** Work required **
After reading the entries below, copy word for word the lines from the first through the line containing "Frame 1, 36.0 s", and stop there.

START Supplied records

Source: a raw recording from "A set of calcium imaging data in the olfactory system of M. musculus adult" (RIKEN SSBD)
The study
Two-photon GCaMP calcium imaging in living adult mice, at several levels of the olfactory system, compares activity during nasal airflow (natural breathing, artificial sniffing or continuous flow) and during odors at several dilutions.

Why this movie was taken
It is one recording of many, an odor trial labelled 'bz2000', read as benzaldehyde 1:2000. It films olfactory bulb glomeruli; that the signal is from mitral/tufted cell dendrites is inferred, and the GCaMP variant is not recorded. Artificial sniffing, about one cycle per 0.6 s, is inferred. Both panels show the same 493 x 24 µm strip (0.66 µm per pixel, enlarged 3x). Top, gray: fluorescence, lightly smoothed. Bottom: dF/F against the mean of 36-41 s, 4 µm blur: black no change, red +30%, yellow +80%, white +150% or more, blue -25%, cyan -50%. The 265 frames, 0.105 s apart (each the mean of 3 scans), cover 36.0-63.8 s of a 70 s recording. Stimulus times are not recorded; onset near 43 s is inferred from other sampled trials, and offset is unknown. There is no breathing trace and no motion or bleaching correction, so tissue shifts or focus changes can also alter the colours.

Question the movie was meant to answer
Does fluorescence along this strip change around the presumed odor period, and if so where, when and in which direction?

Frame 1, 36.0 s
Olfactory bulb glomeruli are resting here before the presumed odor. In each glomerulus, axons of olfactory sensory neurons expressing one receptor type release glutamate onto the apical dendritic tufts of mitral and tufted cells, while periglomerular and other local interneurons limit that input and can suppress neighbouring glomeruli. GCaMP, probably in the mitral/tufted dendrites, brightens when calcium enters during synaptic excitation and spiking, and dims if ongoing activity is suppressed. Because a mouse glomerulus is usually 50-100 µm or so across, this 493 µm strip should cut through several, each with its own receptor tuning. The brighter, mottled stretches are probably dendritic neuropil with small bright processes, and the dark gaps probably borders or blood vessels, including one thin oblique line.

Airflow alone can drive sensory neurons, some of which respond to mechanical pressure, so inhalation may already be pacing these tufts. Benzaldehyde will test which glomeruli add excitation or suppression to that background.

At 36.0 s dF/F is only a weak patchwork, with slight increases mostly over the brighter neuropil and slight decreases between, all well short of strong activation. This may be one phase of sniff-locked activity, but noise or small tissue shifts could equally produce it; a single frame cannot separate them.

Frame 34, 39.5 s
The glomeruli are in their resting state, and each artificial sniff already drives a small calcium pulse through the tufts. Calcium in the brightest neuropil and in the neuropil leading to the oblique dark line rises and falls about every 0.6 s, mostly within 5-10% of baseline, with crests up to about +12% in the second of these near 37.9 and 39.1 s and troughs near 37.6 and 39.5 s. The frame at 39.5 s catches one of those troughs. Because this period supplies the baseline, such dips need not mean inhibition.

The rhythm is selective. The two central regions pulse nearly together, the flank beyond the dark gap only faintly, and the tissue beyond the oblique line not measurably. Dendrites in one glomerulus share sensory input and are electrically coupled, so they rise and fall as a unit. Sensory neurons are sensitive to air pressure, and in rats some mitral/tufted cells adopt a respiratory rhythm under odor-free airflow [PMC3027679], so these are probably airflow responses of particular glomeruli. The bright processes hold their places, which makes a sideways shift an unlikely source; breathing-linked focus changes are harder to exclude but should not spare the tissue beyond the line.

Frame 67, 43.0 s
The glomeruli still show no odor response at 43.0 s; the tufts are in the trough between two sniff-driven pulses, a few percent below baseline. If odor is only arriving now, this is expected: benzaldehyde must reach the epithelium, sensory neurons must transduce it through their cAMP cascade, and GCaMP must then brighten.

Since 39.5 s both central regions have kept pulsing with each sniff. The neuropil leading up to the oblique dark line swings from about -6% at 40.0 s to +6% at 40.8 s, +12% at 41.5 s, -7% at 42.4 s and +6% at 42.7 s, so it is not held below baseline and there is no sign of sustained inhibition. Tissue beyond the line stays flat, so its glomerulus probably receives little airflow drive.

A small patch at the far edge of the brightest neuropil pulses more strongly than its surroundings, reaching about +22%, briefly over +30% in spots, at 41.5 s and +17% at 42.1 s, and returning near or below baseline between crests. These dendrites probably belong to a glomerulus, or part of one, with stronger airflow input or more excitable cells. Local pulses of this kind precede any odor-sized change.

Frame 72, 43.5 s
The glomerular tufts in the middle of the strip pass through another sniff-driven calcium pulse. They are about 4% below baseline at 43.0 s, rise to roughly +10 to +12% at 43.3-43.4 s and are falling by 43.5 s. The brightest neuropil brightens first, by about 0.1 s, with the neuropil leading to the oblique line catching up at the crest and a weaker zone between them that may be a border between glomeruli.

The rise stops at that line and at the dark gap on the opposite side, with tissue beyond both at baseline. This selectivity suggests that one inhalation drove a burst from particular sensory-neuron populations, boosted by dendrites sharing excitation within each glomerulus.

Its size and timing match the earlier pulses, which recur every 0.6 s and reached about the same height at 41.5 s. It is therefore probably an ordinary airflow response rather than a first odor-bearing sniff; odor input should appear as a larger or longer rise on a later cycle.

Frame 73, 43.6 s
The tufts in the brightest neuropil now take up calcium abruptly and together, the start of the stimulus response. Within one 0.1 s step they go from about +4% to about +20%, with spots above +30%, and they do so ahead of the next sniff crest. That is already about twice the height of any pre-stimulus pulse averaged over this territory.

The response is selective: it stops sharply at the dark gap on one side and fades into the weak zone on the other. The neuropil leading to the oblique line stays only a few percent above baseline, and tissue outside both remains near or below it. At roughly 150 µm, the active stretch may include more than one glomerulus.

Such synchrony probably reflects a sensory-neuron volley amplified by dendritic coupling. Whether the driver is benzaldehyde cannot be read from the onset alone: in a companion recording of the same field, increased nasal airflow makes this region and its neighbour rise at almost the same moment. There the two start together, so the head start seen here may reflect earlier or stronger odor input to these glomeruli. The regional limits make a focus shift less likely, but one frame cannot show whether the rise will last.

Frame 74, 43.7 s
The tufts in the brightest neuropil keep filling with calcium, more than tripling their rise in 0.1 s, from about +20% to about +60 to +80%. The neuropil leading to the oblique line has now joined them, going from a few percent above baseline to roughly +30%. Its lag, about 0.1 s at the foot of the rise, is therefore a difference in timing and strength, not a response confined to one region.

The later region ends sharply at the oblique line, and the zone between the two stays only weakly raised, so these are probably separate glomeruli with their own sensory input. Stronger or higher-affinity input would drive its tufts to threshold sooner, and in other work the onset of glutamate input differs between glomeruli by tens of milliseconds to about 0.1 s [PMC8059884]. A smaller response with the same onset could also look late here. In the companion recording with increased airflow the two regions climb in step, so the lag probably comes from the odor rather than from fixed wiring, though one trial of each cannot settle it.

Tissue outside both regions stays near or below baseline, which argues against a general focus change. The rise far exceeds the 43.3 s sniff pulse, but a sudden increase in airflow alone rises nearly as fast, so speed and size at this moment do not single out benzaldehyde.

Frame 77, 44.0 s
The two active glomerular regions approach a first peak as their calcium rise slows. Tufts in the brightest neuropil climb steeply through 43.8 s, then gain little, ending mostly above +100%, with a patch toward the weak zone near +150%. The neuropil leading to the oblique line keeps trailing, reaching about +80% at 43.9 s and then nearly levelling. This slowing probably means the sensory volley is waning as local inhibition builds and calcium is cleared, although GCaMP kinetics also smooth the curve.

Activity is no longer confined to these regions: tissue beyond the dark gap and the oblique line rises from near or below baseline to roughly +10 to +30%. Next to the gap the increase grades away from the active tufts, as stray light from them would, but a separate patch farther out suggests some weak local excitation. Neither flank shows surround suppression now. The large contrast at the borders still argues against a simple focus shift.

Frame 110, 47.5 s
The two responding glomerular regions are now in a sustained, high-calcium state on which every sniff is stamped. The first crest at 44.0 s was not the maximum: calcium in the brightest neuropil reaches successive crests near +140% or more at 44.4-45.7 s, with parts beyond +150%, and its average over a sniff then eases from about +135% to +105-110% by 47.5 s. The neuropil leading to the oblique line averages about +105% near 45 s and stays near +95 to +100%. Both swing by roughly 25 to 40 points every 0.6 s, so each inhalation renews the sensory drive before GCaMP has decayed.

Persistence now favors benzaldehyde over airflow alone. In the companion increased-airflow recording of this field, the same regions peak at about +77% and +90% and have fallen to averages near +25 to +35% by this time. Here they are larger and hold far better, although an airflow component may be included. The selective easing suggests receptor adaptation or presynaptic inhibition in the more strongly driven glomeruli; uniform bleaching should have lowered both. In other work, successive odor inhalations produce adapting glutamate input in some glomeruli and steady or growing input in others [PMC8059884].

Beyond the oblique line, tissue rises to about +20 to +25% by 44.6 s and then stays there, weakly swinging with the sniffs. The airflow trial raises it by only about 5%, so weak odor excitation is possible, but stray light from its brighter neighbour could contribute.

END Supplied records

** Output of the exercise **
Source: a raw recording from "A set of calcium imaging data in the olfactory system of M. musculus adult" (RIKEN SSBD)
The study
Two-photon GCaMP calcium imaging in living adult mice, at several levels of the olfactory system, compares activity during nasal airflow (natural breathing, artificial sniffing or continuous flow) and during odors at several dilutions.

Why this movie was taken
It is one recording of many, an odor trial labelled 'bz2000', read as benzaldehyde 1:2000. It films olfactory bulb glomeruli; that the signal is from mitral/tufted cell dendrites is inferred, and the GCaMP variant is not recorded. Artificial sniffing, about one cycle per 0.6 s, is inferred. Both panels show the same 493 x 24 µm strip (0.66 µm per pixel, enlarged 3x). Top, gray: fluorescence, lightly smoothed. Bottom: dF/F against the mean of 36-41 s, 4 µm blur: black no change, red +30%, yellow +80%, white +150% or more, blue -25%, cyan -50%. The 265 frames, 0.105 s apart (each the mean of 3 scans), cover 36.0-63.8 s of a 70 s recording. Stimulus times are not recorded; onset near 43 s is inferred from other sampled trials, and offset is unknown. There is no breathing trace and no motion or bleaching correction, so tissue shifts or focus changes can also alter the colours.

Question the movie was meant to answer
Does fluorescence along this strip change around the presumed odor period, and if so where, when and in which direction?

Frame 1, 36.0 s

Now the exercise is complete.